Because Fischer isn’t really talking about machines at all. He’s talking about people and a subtle imbalance that modern life has taught us to ignore.
We live in a culture that measures value almost entirely by what we take in: what we earn, buy, stream, accumulate, and optimize. Consumption has become the default posture of adulthood. The solution to nearly every discomfort is framed as something you can acquire.
(I wrote a post in 2024 about the problems that “too many choices” can produce. It was enlightening to write about, as I learned what kind of consumer I am. Please, check it out: The Choice is Yours - When too much of a good thing isn’t good.)
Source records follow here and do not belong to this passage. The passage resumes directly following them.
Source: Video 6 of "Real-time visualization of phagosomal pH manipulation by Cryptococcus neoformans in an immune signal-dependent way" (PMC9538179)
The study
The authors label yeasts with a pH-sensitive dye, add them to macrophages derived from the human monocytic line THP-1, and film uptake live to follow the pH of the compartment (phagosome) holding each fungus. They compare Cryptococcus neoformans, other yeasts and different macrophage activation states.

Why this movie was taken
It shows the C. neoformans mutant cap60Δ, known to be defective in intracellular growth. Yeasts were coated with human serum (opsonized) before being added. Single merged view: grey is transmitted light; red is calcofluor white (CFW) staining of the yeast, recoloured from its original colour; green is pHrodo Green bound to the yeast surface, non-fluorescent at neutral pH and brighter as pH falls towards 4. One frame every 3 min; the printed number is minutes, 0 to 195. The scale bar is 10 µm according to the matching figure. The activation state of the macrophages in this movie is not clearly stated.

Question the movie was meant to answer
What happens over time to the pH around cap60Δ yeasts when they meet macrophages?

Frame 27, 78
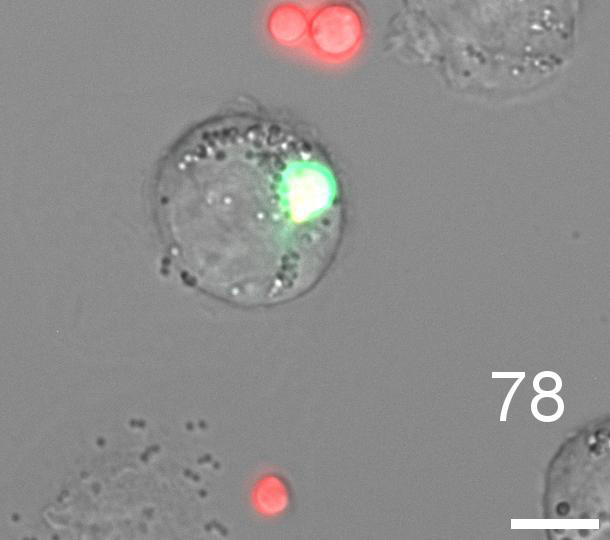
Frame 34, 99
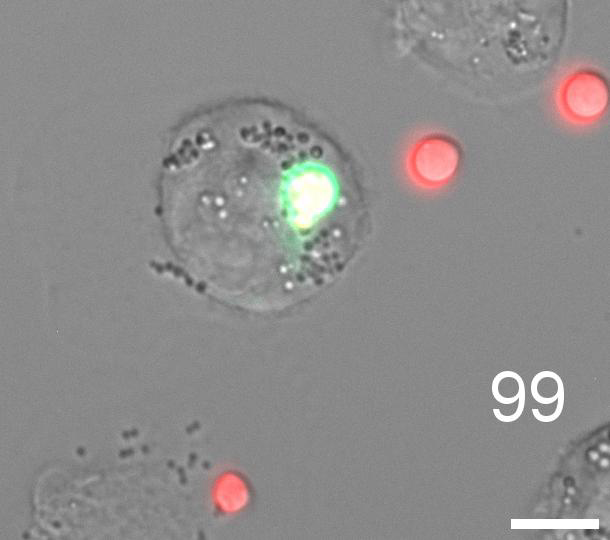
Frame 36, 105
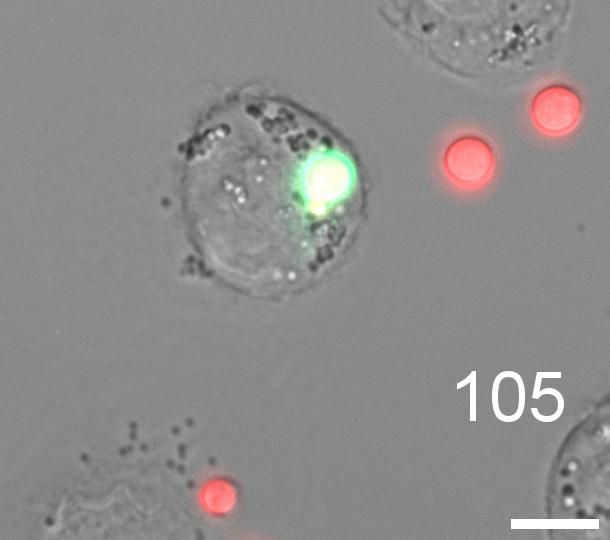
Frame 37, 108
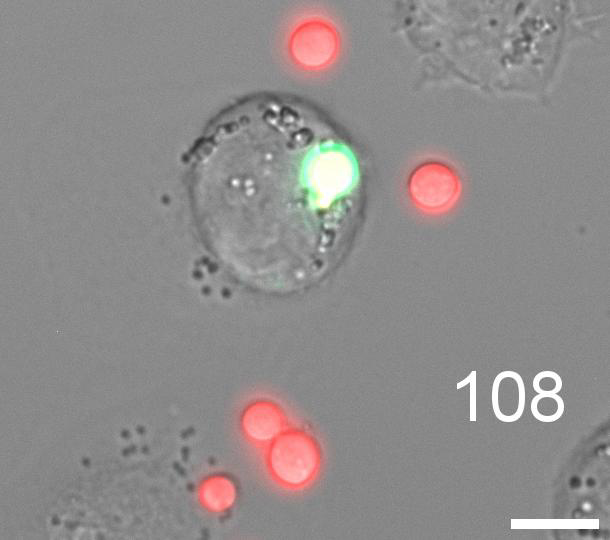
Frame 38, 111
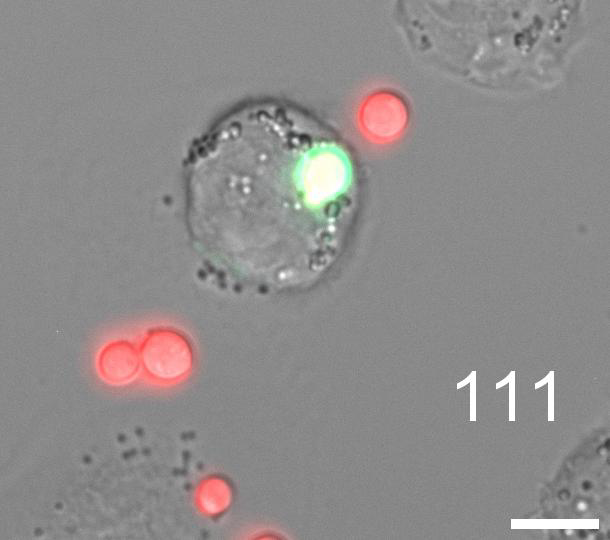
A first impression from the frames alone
One-sided pHrodo tail extends from the bud-like end of the phagosome. Seen: faint pHrodo reaches into cytoplasm mainly on the side of the bud-like tip, which is also the trailing side of the orbit, and fades after about 108-120 min while the phagosome stays saturated. Simple glare should be more even and should not fade alone. Established: phagosomes can form tubules and vesicles that remove content, and pHrodo needs an acidic lumen to be bright. Inference: dye-bearing wall material may leave through tubules or vesicles at one pole. Scattering by the granules packed on that side, or defocus of a tapered phagosome end, could also contribute.

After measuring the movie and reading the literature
Acid-dye signal spreads one-sidedly from a yeast's compartment
In one filmed macrophage, for about half an hour after it swallowed a yeast, faint acid-sensing dye reached 4-6 µm out of one side of the yeast's compartment and specks appeared elsewhere in the cell, which may mean labelled material was passing into other acidic vesicles.

The tests that would settle this cannot be run: there is no membrane marker, z-stack, raw unsaturated channel or fission block. The movie contains one infected cell and one cap60Δ phagosome, so the count is 1 of 1.

What is seen is clear. As a macrophage digests a budded yeast whose surface dye brightens in acid, green signal extends from one side of the phagosome. In frames 26-35 one sector holds 14.5 display levels 2-2.7 µm from the edge, while the sectors above and to the right hold about zero; earlier the halo was weak and nearly even. The tail reaches 4-6 µm in frames 24-36, shrinks at frame 37 and flickers away. The phagosome stays saturated, so its own pH cannot be followed. Detached specks appear in 0 of 13 frames before lighting and up to 23 of 53 after, some of those being halo or tail.

What it means is inferred. I favour labelled material sitting in acidic vesicles or lysosomes near the nucleus (60%). Granules lie above and below, yet mainly the lower side is bright. The signal fell from frame 32 to 37 while the picture became sharper. Serum was applied before the amine-reactive dye, so digestible serum proteins were probably labelled. Tubules are untested.

Some measurements go against this. Over frames 22-46 the haze rises with sharpness and phagosome elongation (rho about 0.6), although not within frames 25-40. The tip and haze differ by 29-47° in four frames but agree within 2-12° in frames 34-36. A tapered, partly out-of-focus phagosome therefore remains a real rival (24%). Early and late remnants follow granule texture, so scattering adds to them.

Elsewhere, S. cerevisiae (Video 1) gives a weaker late fan and specks (0/16 before, 14/44 after). cps1Δ and wild type (Videos 5 and 2) give no specks and almost no sector signal; Video 3 has no specks; Video 7 fails its own control. The effect is thus neither general nor tied to cap60Δ.

The source paper does not mention it. Figure 1F contains a small still from the period and Figure 2D only sorts acidification behaviours. Phagosome fission and content exchange are established, and loss of digested content to the outside is known. What remains new is one transient, one-sided intracellular example, with a practical caution that pHrodo signal may not stay on the yeast.

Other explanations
1. Light from an out-of-focus or tapered part of the phagosome or bud, 24%. For: bud side; alignment within 2-12° in frames 34-36; correlation with elongation over frames 22-46; cell rounding from about frame 39. Against: offset of 29-47° in four frames; no correlation with visible tip area (rho 0.20, and -0.18 in frames 25-40); haze is stronger when the phagosome image is smaller (rho -0.52, frames 25-40), opposite to blur of the phagosome. It does not explain the detached specks.
2. Scattering or lensing by granules, 11%. For: correlation with granule texture of 0.6-0.8 in frames 21-24 and 0.4-0.75 in frames 41-45, and 0.40 and 0.53 at frames 30 and 32. Against: mostly below 0.3 in frames 26-36, with granules above and below but signal mainly below.
3. Autofluorescence or display scaling, 4%. Against: specks 0/13 before lighting and a steady background from frame 17. Display clipping hides weak signal, so cutoffs are not quantitative.
4. Cytosolic leak, 1%. pHrodo would be dim at neutral pH (established), and Video 3's whole-cell tint looks different.

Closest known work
Nearest opened: PMC9163141 (passages), in which macrophage phagolysosomes transiently neutralize and release soluble content; pHrodo-labelled fixed yeast showed the neutralization, and content release was shown with beads. Same: digested cargo can leave the compartment. Different: release is outside the cell; here signal stays inside and no neutralization is visible, although saturation would hide a partial one. Left as new: only the one-sided, transient, intracellular pattern around one live acapsular Cryptococcus.
PMC5455985 (passages): review stating that phagosomes undergo fusion and fission, with limited kiss-and-run exchange. Same process; no yeast example in the passages read.
PMC7946854 (passages): review; lysosome-rich perinuclear zone and, in a cited title, phagosome protrusions along microtubules.
PMC5261003 (listing only): antigen sorting after phagocytosis. PMC9302974 (listing only): Cryptococcus phagosome pH and escape.
Dedicated phagosome-resolution papers recalled from memory were searched for but not found, so novelty is not established.

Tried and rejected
Even glare: rejected by the sector profile. Granules as main cause: not supported. Bud or tapered phagosome: not rejected, since offsets vary and haze follows sharpness and elongation over frames 22-46. Red channel as scattering control: uninformative, because R-B goes negative wherever green is strong. Phagosome dimming: not measurable, saturated. Video 7 as a repeat: dropped, its detector fires before lighting (10/19 frames), and the 28.7 at frame 21 is the new bud. Video 5's detector also fired in 2/10 frames before lighting, so it has false positives. cap60Δ specificity: rejected as a claim, since S. cerevisiae shows related specks. A weaker green display in Video 5 could hide a faint tail.

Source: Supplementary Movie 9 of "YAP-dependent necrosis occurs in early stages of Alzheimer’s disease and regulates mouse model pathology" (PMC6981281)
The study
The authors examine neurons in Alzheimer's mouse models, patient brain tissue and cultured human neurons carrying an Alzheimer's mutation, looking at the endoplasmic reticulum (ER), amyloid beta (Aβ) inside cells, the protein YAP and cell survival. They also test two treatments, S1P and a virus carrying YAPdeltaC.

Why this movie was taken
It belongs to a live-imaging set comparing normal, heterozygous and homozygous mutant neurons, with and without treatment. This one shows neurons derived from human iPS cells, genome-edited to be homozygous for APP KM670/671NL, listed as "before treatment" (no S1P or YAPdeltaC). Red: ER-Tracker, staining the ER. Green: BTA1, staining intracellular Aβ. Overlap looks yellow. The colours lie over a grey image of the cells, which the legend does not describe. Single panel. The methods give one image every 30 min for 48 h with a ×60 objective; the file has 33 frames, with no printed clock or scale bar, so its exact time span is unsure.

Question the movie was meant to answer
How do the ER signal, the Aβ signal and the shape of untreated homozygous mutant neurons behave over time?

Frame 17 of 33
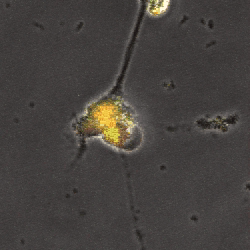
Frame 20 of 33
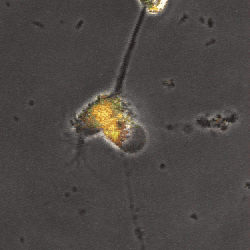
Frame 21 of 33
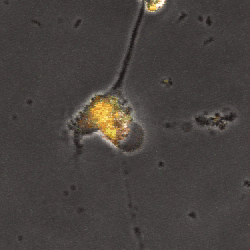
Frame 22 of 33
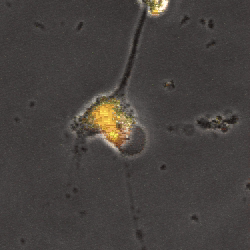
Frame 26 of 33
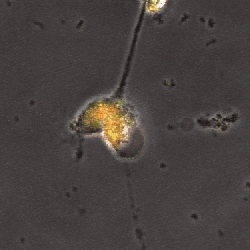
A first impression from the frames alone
A neurite remnant with no visible link to a soma balloons on nearly the same schedule as the soma. Seen: after the side neurite fades and breaks up, a small spot beside its stationary bead becomes a round thin-walled sphere over about frames 18-22, then slows and pales as the soma balloon does. A fragment probably lacks a nucleus and most soma ER, so swelling there suggests a local membrane or ion-balance failure that does not need the soma. Inference: both compartments may share a failed ionic state set before separation, or respond to the same outside change; a purely soma-ER origin of ballooning fits this less easily, though axonal ER could dilate too.

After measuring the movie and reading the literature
A broken neurite's remnant swells into a bubble
In one dying Alzheimer's-mutant neuron, one of its two withered branches left a faint trace on which a small clear bubble swelled, one to three frames behind the larger bubble on the cell body.

What stands against the claim comes first. The balloon is one event: one of two collapsed neurites, in one neuron. In the two other movies where a soma balloons and its fading neurites can be read (3 and 17), no remnant balloons. Movies 8 and 18 are unreadable for this, and the normal control, Movie 7, has no dying neurite. Separation from the soma, ion failure and ER content could not be tested.

The balloon itself is real. The lower of two touching neurons dies; between about frames 11 and 17 its side and lower neurites lose nearly all contrast, while the upper neuron's neurite stays dark. That common collapse is good evidence that the side neurite belongs to the dying cell. In frame 17 a small spot appears between its stationary bead and the granular cluster. Over frames 18-25 it becomes a round, thin-rimmed, paling sphere of 7-8 px radius, then stops. Its fit scores were about four or more times those of a blank site. The same score also picked up the neurite before the sphere formed, so the onset rests on the images.

The soma balloon begins first and is nearly half grown at frame 17. The sphere follows by about one to three frames, depending on the fit, and both are near plateau by 24-26. A second, fainter sphere beyond the cluster from about frame 18-19 could mean distributed swelling or a blebbing cluster.

Averaged frames keep a faint line at part of the old neurite position, but another part is at background, and debris spoiled the broader null. A link is neither shown nor excluded. The sphere has a small red excess in every sampled frame, weaker than most values in the soma balloon; this could be thin ER or colour compression.

The best reading is an ordinary degenerating-neurite spheroid formed as the neuron fails. The cause is inferred. The lower neurite only beads, so a local condition is also needed. The authors' Fig. 6b shows ER-Tracker on a soma balloon rim, and nothing here overturns their ER account.

Fig. 10b uses this cell, with arrows only on the soma balloon and a crop omitting the sphere. No retrieved passage discusses it. The nearest opened paper, PMC7508847, shows axons without cell bodies growing spheroids that enlarge and rupture. What is left as new is the timing relative to a ballooning soma, once. A membrane dye, calcium sensor and luminal ER marker across many dying cells would decide it.

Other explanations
(a) Remnant joined to the soma by a thin tube sharing fluid: about 30%, compatible with the main reading. For: residual line in part of the gap, near-synchrony. Against: line not above background in columns 158-164 late; sphere moves independently.
(b) Dilated axonal ER, as the authors call the soma balloon: about 15-20%. For: ER-Tracker-positive balloon rim in Fig. 6b; small red excess in the sphere in all sampled frames. Against: excess is only 0.4-2.4 grey levels.
(c) Debris, a foreign vesicle, or the granular cluster blebbing: about 20%. For: the second sphere sits on the cluster, the first is beside it; a debris piece arrives around frame 28. Against: the first grows in place from a spot on or just below the neurite line as this cell dies.
(d) Field-wide osmotic or focus change: about 5%. Against: upper neurite, debris, background stable.
(e) Imaging artefact: under 2%; rim persists 16 frames.

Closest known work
PMC7508847 (opened in passages; nearest): mouse sympathetic axons whose cell bodies were removed grow calcium-rich spheroids that enlarge and rupture. Same: neurite pieces without soma swell on their own. Differs: deliberate injury, many axons, no ballooning soma to compare, no Aβ model. Left as new: only the 1-3 frame timing between a remnant's balloon and its soma's balloon, in one cell.
PMC6981281 (source, opened): soma balloon of this cell, remnant not mentioned. PMC5341362 (TRIAD in Huntington's disease) and PMC8534012 (axonal swellings): search results only, not opened.

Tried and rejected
Drift and focus as cause: rejected. Fit ceiling: rejected by wider edge fit. Complete disconnection: not upheld, and a link not proved either (contaminated null). ER/BTA1 in the sphere: only a small red excess, undecided. Sphere on the lower neurite: none, only small beads. Repeat in movies 3 and 17: absent; movies 8 and 18 unreadable; movie 7 not a test.

What’s less discussed is what we give back. Not in a charitable sense, but in the everyday, human sense. Things like presence, care, and usefulness. Fischer’s quote asks a question we rarely hear anymore:
Are we contributing more to the systems we belong to than we are taking from them?
For most of human history, this wasn’t a philosophical question. It was a practical one. Communities were small and visible. If you didn’t show up, people noticed. If you didn’t contribute, the cost wasn’t abstract; it was immediate. Meals didn’t get cooked. Children didn’t get watched. Fields didn’t get tended. Value wasn’t something you proved with credentials or income; it was something you demonstrated through involvement.
Modern life has made it possible, even normal, to consume without contributing. We can live among thousands of people without knowing their names. We can rely on systems we barely understand and never reciprocate with.
We can be “productive” in the economic sense while being almost entirely absent from communal life.
And the strange thing is, this arrangement doesn’t seem to make us happier.
Fischer’s metaphor of the machine is revealing here. A machine that consumes more energy than it produces is eventually shut down. It’s inefficient and unsustainable. But humans aren’t machines, and the point isn’t relentless output. The point is balance, contribution, and reciprocity. Even the most sophisticated systems collapse when extraction exceeds renewal.
What’s striking is how often we now selectively apply machine logic. We treat institutions, ecosystems, and other people as things that should endlessly produce for us, but resist applying the same standard inward. We bristle at the idea of being useful, as if usefulness were beneath dignity. We’re told our value is intrinsic, which is true — but intrinsic worth doesn’t absolve us of relational responsibility.
Community doesn’t run on self-esteem. It runs on effort.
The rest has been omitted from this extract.